Damaras not banned from demonstrations

by Elvis Muraranganda

Damaras not banned from demonstrations

Windhoek

The Damara King’s Council says its subjects are not banned from participating in peaceful demonstrations, denying allegations that Chief Justus Garoeb has directed his subjects not to partake in demonstrations being mooted against construction of a new parliament.

The council says it advises its subjects to only join the demonstration against the proposed N$2.2 billion new parliament building after the 7-day ban imposed by the police expires.



This is according to Abner Xoagub, who is the secretary general of the council. He was responding to questions from New Era on alleged calls by Damara Chief Justus //Garoeb that Damara-speaking Namibians not take part in the much-hyped planned demonstration.

//Garoeb is believed to have made these remarks during a live broadcast on the NBC’s Damara radio service, leading to a fierce social media backlash against the ageing chief.

It is believed that the traditional leader warned his people to be careful of demonstrations that are “birthed from the North”.
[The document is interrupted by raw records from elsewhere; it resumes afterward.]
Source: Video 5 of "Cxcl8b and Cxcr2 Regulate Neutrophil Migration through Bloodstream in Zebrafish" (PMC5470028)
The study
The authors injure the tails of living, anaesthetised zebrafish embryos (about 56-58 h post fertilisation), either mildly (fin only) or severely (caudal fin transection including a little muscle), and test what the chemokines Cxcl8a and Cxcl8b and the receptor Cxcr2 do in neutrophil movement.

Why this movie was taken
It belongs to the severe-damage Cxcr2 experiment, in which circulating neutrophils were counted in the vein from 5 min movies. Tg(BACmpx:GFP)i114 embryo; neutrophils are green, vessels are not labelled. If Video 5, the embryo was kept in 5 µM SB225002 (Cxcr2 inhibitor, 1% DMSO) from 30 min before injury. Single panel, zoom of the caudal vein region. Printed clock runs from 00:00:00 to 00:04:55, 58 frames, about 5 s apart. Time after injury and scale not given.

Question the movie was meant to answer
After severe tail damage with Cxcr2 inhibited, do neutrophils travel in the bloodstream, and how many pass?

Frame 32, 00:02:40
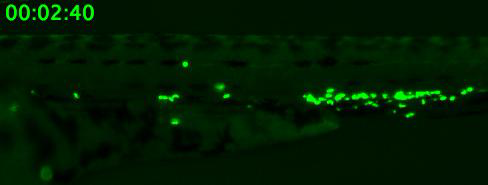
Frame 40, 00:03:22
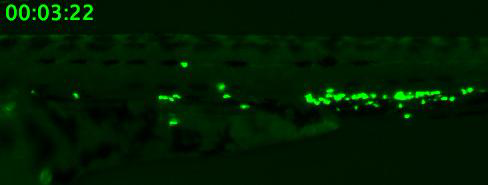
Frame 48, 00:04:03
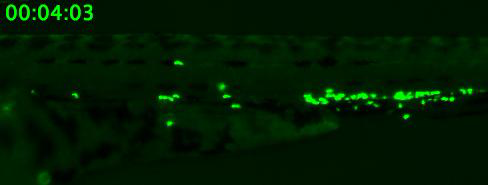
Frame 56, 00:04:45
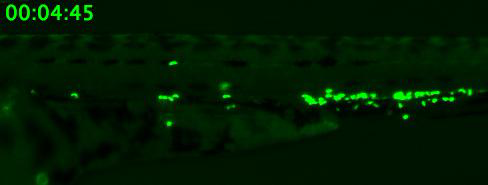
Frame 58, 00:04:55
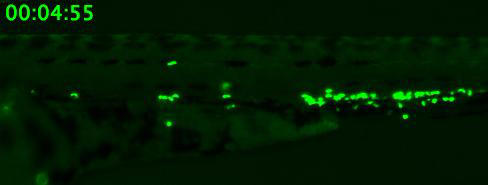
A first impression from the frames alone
Several widely separated neutrophils make their main headward step in the same minute. From about 03:12 to 04:09 five cells far apart all shift headward, one of them also ventrally. The rounded dorsal cell polarises and starts its run. The small vein-level cell makes its fastest advance. The cell over the yolk extension moves after minutes of near rest. The blurred head-end yolk cell and the large out-of-focus round body over the yolk also step. By about 04:09 all except the dorsal cell have slowed or stopped. Nearby neutrophils along the axial vessels and the pigment landmarks hold still, so whole-embryo drift does not explain it. The notes describe these cells one by one and do not mention the shared timing. Inference: a tissue-wide cue (a diffusing wound signal, a pressure or flow change), a local yolk shift carrying the yolk cells, or coincidence among five cells.

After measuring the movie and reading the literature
Apparent synchronised neutrophil step is probably coincidence
In one five-minute film of a wounded zebrafish embryo, three of the five named immune cells happened to move fastest toward the head within about a minute of each other, but most cells peaked at other times, one went the other way, and independent stop-and-go wandering explains the overlap well enough.

The tests that would settle a body-wide cue (more inhibited embryos, a signalling reporter, a flow recording) cannot be run here. What follows concerns one embryo and one window.

The movie shows a tail-wounded zebrafish embryo with most green neutrophils in the caudal niche and a few scattered along the trunk and yolk. The first reader saw five scattered cells make their main headward step between 03:12 and 04:09.

The movements are real: 2 to 10 pixels headward, against about 0.6 pixel or less for stationary cells. Yolk texture near the yolk cells moves 0.2 pixel or less, and there is no frame jump.

The shared timing holds for 3 of 5 cells. The yolk-extension cell steps at frames 38-46, the vein-level cell is fastest at 42-47, and the dorsal cell sets off at about 42. But the vein-level cell was already running, and the dorsal cell does not stop. The head-end cell moved more in the preceding minute, and the round body drops ventrally in two bouts. A sixth cell, left out, travels 21 pixels toward the tail and pauses in the window.

Against time-shifted tracks, the five cells give p=0.05-0.07 for headward velocity and 0.22 for speed. Thirteen motile tracks, corrected for one doubtful and one missing track, give 0.29 and 0.88; only 3 of 13 have their speed peak in the window. Planted alignment is detected in every set tried.

One result goes the other way. Cells outside the niche, scored by signed headward velocity, align on this window at p=0.009-0.023, and hand-tracked sets reach 0.007-0.022. Part of that score is the tailward cell's pause, the sets were chosen after the claim, and speed in the corrected set is unremarkable (0.66). It keeps weak coupling open; it does not establish it. In f9, the probable damaged control, nothing aligns (p=0.45-0.94), although planted alignment is found there.

f12 is the same recording with an arrowhead following one passing cell, matching the 'Video 5 tracking' caption; it is not a replicate.

The paper counts neutrophils and does not analyse tracks or timing (Fig 4; Figs 1, 2, 5, 6). It does mention Cxcr2-independent neutrophils moving other than toward the wound. The nearest published result is synchronous motion toward laser wounds (PMC7372224), a different situation; short-term correlated random walks are described in PMC3413999.

My reading, about 85%: independent wandering with three overlapping bouts noticed afterwards. A body-wide cue is about 5%.

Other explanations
1) Tissue-wide cue (wound signal, pressure, flow), about 5%. For: 3 of 5 named cells peak close together; signed velocity outside the niche p=0.009-0.023. Against: 20% points of late displacement spread over frames 33-43; only 3 of 13 speed peaks in the window; speed p=0.66-0.88; one cell goes tailward; no repeat in f9. Mechanism untested. 
2) Whole-embryo drift, <2%: static cells and pigment move <0.7 px. 
3) Local yolk movement carrying the two yolk cells, about 2%: yolk texture shifts <=0.2 px in each interval while the cells move several px, at different times. 
4) Venous flow pushing the vein-level cell alone, about 30% for that cell: it lies near the path of the authors' headward arrowhead in f12; vessels unlabelled, untested; does not explain the dorsal or yolk-extension cell. 
5) Focus or compression: minor; the vein-level cell brightens into view at about frames 29-37, so its early track is less sure, but its later run is clear.

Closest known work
PMC7372224 (opened in passages), nearest: synchronous directional neutrophil motion after laser wounds in zebrafish, radial speed peaking at 15 min. Same: population speed as a measure of synchrony. Differs: toward and at the wound; here a few cells far off, moving away from the tail. Nothing established is left as new here, since synchrony is not shown.
PMC3413999 (opened in passages): correlated random walk over short times, with a warning that short-term correlations can be misread as bias. Same: supports wandering as the null; differs: reverse migration, not synchrony. 
PMC5470028 (opened): Cxcr2-independent migration not toward the wound; no timing. 
PMC12916771 (search opening only): about 50 um/s osmotic wound signal to vessels; possible mechanism only.

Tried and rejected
Drift, yolk registration and splice check, repeated on yolk crops beside the cells; tracking of 10 hand-seeded cells; shuffle tests on 5, 6 and 7 cells; automatic linking in main and f9; leave-one-out and planted alignment; unsigned speed, peak counts and planted alignment for the automatic sets in both embryos; set corrected for one doubtful track and one missing cell. f12 rejected as a replicate.

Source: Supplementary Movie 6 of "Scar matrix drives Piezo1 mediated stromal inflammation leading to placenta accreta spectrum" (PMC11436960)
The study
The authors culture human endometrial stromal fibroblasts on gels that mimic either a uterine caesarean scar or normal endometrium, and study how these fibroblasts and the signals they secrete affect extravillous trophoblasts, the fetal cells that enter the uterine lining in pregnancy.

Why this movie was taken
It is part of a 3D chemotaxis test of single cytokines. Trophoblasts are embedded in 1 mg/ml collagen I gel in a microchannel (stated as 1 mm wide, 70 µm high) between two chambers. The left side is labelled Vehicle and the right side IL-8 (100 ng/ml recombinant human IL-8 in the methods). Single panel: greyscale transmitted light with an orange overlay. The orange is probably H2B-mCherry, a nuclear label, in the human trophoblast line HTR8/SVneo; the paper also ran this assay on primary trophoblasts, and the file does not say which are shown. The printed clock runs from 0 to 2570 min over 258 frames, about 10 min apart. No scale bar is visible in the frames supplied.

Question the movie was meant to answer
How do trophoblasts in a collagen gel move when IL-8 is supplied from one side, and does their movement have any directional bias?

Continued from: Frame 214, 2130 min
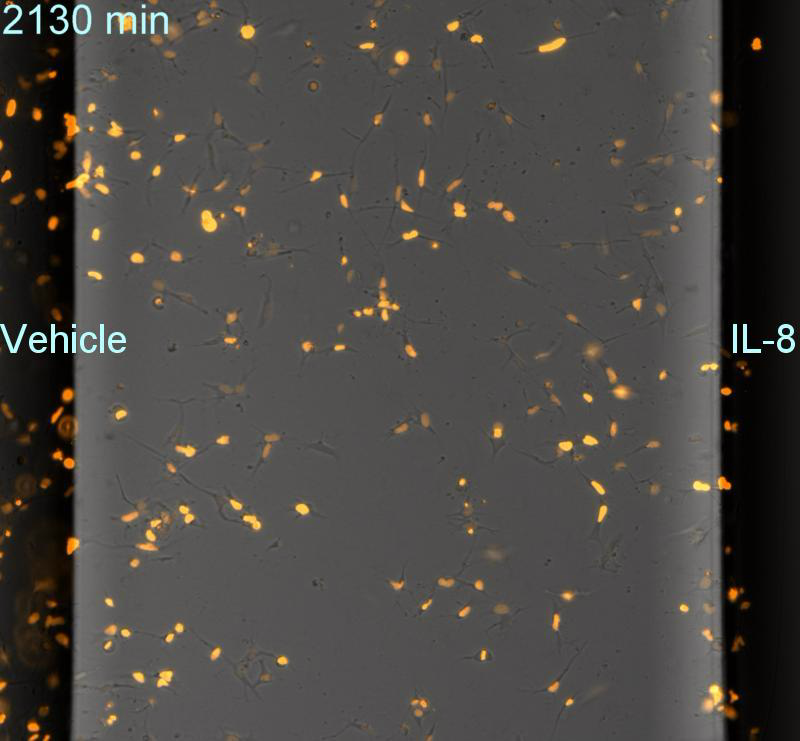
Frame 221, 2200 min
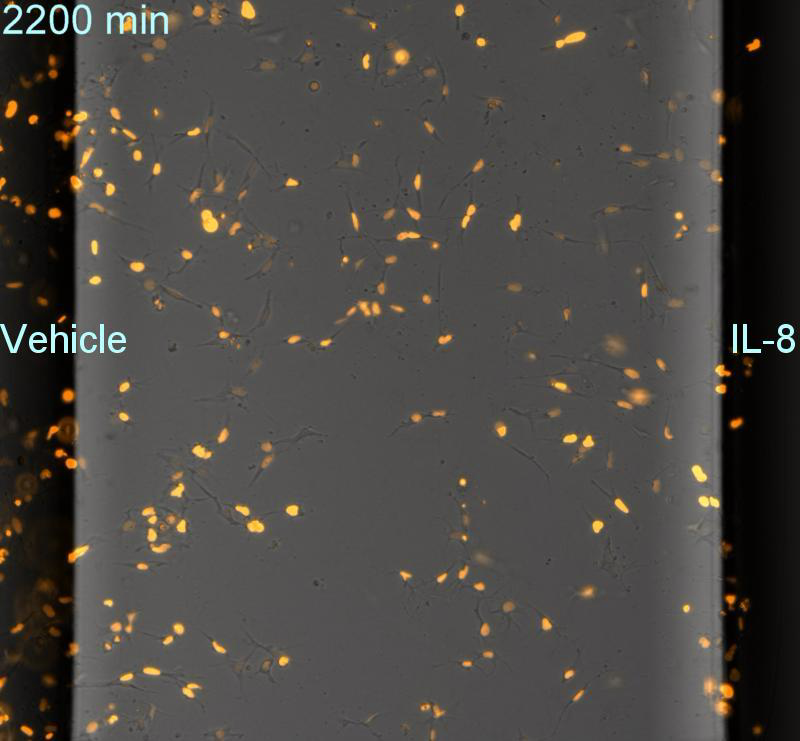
The trophoblasts in the IL-8-side half now show one of their clearest net shifts toward that chamber, although reaching its edge does not commit them to leaving. Of about 80 nuclei followed there, 22 gained more than 15 µm toward IL-8 and five lost it, a mean of roughly 6 µm in 70 min if the gel spans 1 mm; the vehicle-side half is balanced. At the border the upper pair slips to the edge by 2190–2200 min and partly straddles it. Lower down, however, a cell that lay just beyond the border is back inside by 2180 min, and two nuclei sit there by 2190 min.

Inside the gel, one central cell runs roughly 50 µm toward IL-8, then stalls after 2180 min, and the elongated upper-centre cell gains about 30 µm. Another bright cell in the IL-8-side half steadily retreats about 40 µm. The two recoupling spindles touch by 2150–2160 min, then part obliquely, one toward IL-8; contact may have repolarised them, as contact inhibition of locomotion does in other cells.

A lower-central cell splits into two nuclei by 2160 min, and a round vehicle-side cell gives way to two, separated parallel to the border. Both fit division without gradient-aligned dispersal.

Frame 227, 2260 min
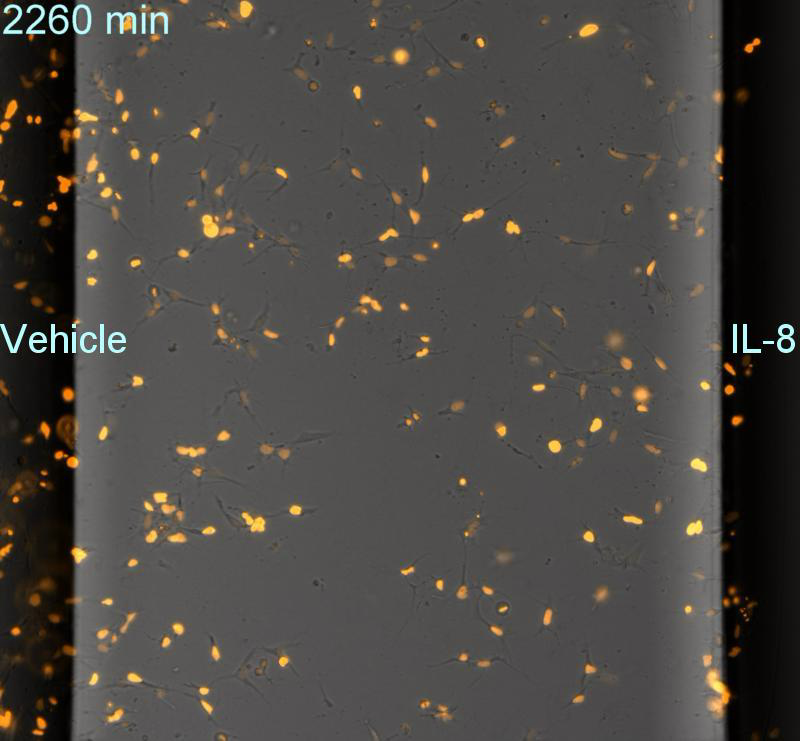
The trophoblasts keep dividing while individual cells head both ways, with more of the IL-8-side movers gaining ground toward IL-8. One central spindle rounds around an H2B bar by 2210 min and holds separated chromatin masses by 2240 min, consistent with metaphase passing to anaphase within about 30 min. A lower-central cell is round around a compact bar by 2240–2260 min, probably in metaphase.

A dimmer upper-centre cell runs obliquely, gaining roughly 40 µm toward IL-8 if the gel spans 1 mm, and the elongated runner above it gains about 25 µm. Against this, one bright IL-8-side cell backs steadily away by about 30 µm, and one of the upper pair straddling the IL-8 border re-enters the gel. Two touching bright neighbours part, one rounding up on the vehicle side of the other. Of about 83 nuclei followed in the IL-8-side half, 17 gained more than 15 µm and eight lost it; the vehicle-side half is balanced.

Near the centre, one cell moves very roughly 50 µm parallel to the borders, mostly between 2220 and 2240 min, and stops beside a neighbour. Fibres or contact probably guided it more than the gradient did.

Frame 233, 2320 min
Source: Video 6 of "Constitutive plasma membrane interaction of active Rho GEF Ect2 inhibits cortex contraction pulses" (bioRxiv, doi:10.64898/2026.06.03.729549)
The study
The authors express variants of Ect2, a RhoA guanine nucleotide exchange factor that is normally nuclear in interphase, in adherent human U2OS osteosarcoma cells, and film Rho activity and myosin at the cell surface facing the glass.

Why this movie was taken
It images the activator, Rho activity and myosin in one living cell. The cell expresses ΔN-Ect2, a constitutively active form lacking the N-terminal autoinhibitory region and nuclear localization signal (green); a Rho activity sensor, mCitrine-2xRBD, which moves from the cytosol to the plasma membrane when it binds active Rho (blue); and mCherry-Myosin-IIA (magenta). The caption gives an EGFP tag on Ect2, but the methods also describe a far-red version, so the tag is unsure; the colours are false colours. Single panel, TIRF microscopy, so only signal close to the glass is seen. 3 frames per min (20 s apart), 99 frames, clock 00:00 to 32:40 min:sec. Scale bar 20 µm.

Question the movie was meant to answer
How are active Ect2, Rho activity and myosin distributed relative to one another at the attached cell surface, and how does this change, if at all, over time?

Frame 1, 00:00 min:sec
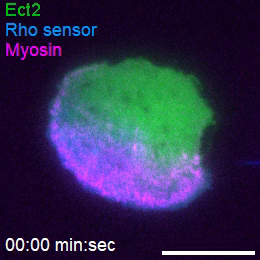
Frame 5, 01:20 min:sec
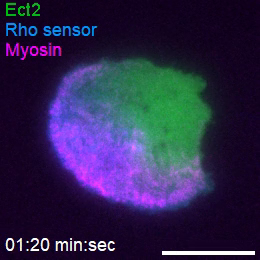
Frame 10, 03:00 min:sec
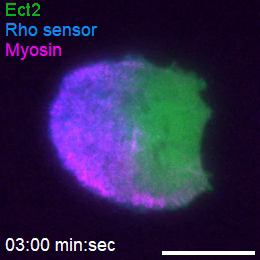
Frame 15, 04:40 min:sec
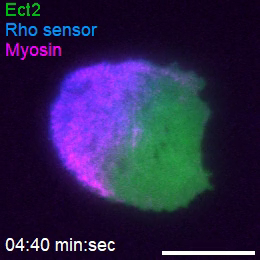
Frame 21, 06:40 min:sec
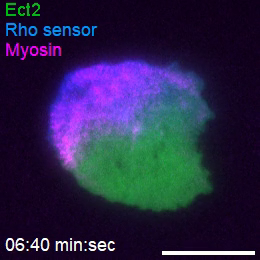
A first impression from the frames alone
Active Ect2 and Rho activity circle the cell as one wave in near antiphase. Seen: an Ect2-rich domain and a Rho sensor plus myosin-IIA domain stay complementary while the pattern turns one way for about one and three-quarter laps (about 17 min for the first lap, nearly 19 min later). The cell body does not turn. Known: Ect2 loads RhoA with GTP, so output would be expected where the activator is. Here Ect2-rich cortex stays low in Rho sensor for roughly half a lap although this Ect2 lacks autoinhibition. Inference: the amount of Ect2 at the surface does not set Rho output. Either Rho activation, or something downstream of it, drives Ect2 off, or a moving inhibitor keeps Rho low where Ect2 is abundant.

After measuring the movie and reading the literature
Rho activator is lowest where Rho is highest
In both of the 2 wave-forming cells filmed in these two colours, the active Rho activator Ect2 is dim at the attached surface where Rho is bright as a wave circles the cell, but the authors already report and plot this, including from this same cell, and its cause is untested.

The cause of this pattern cannot be tested with these movies: nobody filmed a membrane dye, an inert protein or a switch of Rho in a waving cell. The pattern itself is real, and the authors already report it.

Ect2 loads Rho with GTP, so one expects Rho to be high where active Ect2 sits. In 2 of 2 waving cells with both channels the opposite holds. Here a sector rich in active Rho and myosin-IIA circles the attached surface about 1.7 times in 33 min, with a period near 18 min, and Ect2 is dim where Rho is bright. The two are 173 degrees apart, with local r -0.98 and -0.95 in the untreated colours. The outline stays put and green is not clipped. The reader's change of lap time is not supported.

In Movie 5 a second waving cell shows the opposition less exactly, its Ect2 minimum trailing the Rho maximum by 1.3-2 min. The single GEF-H1 cell, driven by another activator, has activator and Rho rising together. In Movie 4, one cell, basal Ect2 and myosin lie on opposite sides.

The paper speaks of a prolonged delay between Ect2 and Rho. In a repeating wave, a half-cycle delay and immediate avoidance look alike. I infer, at about 40%, that Rho or something close downstream displaces Ect2. The lags at maximum fit this, and the plotted ΔPBC cell, lacking constitutive anchoring, has Ect2 in phase with Rho. But half-height timing gives no Rho lead: Rho rises a median 0.13 min after Ect2 falls, with wide spread.

A mechanical rival is nearly as likely, about 35%. In Movie 4 the cell body leans away from myosin (r -0.84), and its shift runs about 1.3 min ahead of myosin, close to the 1.0 min of basal Ect2. The Ect2 front is also nearly twice as broad as the Rho front. Against tilt as the whole cause, opposition persists at 1.7-3.4 um (r -0.60), though it fades below that. So Ect2 amount failing to set Rho output is reasonable for signal near the glass, not shown for membrane-bound Ect2. A moving inhibitor is possible too: RGA-3/4 follows Rho in egg waves.

The Results call the dynamics nearly perfectly anti-phasic. Supplementary Figure 3 plots this very cell, with n=26, and the Discussion concludes that Ect2 accumulation does not translate directly into local Rho. Other wave papers I opened have activator recruited with Rho, or more Ect2 giving more Rho. What remains is small: exactness of antiphase differs between two cells, and body lean is an uncontrolled confounder. An inert far-red protein plus a membrane marker would decide.

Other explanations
1) Body rocking or altered cell-glass distance makes much of the Ect2 change: about 35%. For: in Movie 4 (1 cell) the upper body lies away from basal myosin (r -0.84; best -0.94, body shift about 1.3 min ahead of myosin) and basal Ect2 shifts the same way (best -0.87, about 1.0 min ahead), so Ect2 and lean are hard to separate; broad Ect2 front. No inert control. Against: steady footprint, opposition at 1.7-3.4 um, and sensor rising where Ect2 falls, which excludes an equal distance effect on all channels but not an Ect2-specific cytosolic background. Movie 4 is a projection, so its basal rows may include body signal.
2) A moving inhibitor such as a RhoGAP keeps Rho low where Ect2 is abundant: about 15%. Known in Ect2-driven egg waves, where RGA-3/4 chases Rho (PMC9206115). Against: not imaged here, and does not by itself explain why Ect2 falls.
3) A true half-period (about 9 min) delayed action of Ect2 on Rho: about 5%. In a periodic signal it looks the same as immediate opposition, so these movies cannot exclude it.
4) Bleed-through, display or unmixing artefact: under 2%. Against: raw channels opposed, separate grey channels and single-channel traces, two-colour display in a second cell, in-phase GEF-H1 cell.

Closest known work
Nearest: the source preprint (opened) reports the same finding in the same cell. Left as new: only the timing detail and the body-lean caveat. 
PMC9206115 (opened, passages): Ect2 with RGA-3/4 drives Rho waves in frog and starfish; RGA-3/4 follows Rho by 15 s. Same: Ect2-driven Rho waves with delayed inhibition. Differs: no Ect2-Rho opposition in the passages read, seconds rather than minutes. 
PMC4905281 (opened, passages): Ect2 overexpression elicits Rho waves followed by inhibitory F-actin; its model has more local Ect2 giving higher Rho, the opposite sign. 
PMC7710677 (opened, passages): U2OS pulses, GEF-H1 recruited by active Rho, myosin as delayed inhibitor; GEF goes with Rho. 
PMC12324453 (opened, passages): states active RhoA recruits Ect2, the opposite relation. 
PMC10659369 (opened, passages): Drosophila Ect2/Pebble and RhoGAP15B needed for actomyosin waves; no such phase in the passages read. 
PMC4849138 could not be opened.

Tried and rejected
Unmixed Ect2 amplitudes rejected because they go negative. A first Movie 5 analysis that included the neighbour overlap and the moving edge gave -138 deg and a 6 min positive-lag peak; replaced by always-in-cell pixels. Movie 5 Ect2 folds of 1.8-6.6 may still include cell movement. A spatial-scale analysis returned NaN and was redone; the redo stopped before Movie 5, so the fine-scale opposition is from 1 cell. The Movie 5 neighbour's green varies weakly with its magenta (CV 0.07, r +0.58) and is not a waving control. Lap slowing from 17 to 19 min not supported.

//Garoeb is not new to making such remarks as in 2014 he called on all Damara-speaking Namibians to vote for President Hage Geingob, then a Swapo presidential candidate, as the “Wambos have eaten for too long.”

Speaking to New Era yesterday, Xoagub dismissed talks that //Garoeb was involved in yet another storm of tribal utterance.

“I listened to that show and there are no such things. Maybe those saying these things listened to a different thing. He never said that and I can ask the radio people to send me the recordings and I can listen to them,” Xoagub explained.

“If they [Damaras] have to get involved in demonstrations and things, they will get involved because you cannot tell people not to get involved.  If people believe that this cause is a genuine cause then we cannot stop them,” he said.

“That is more of an individual decision which the traditional leaders do not have direct control over.”

He added that if there is a march against the proposed construction of the new parliament building and if some of the Damara people believe it is not the right time for such a project, they have the right to participate in the demonstration and actions that are being taken by the rest of the citizens of the country.

However, Xoagub stressed the situation will be different if there are certain legal restrictions and conditions which would make the action illegal.

“For instance if the head of police says during this period there will be no demonstration, certainly we will tell people to follow the law which is there, but if that period is over then they are free to demonstrate peacefully,” he said.

This is exactly what the chief of police Inspector-General Sebastian Ndeitunga did when he issued a ban on all public demonstrations from June 13 – 18 for security reasons and international visitors to the country during that period.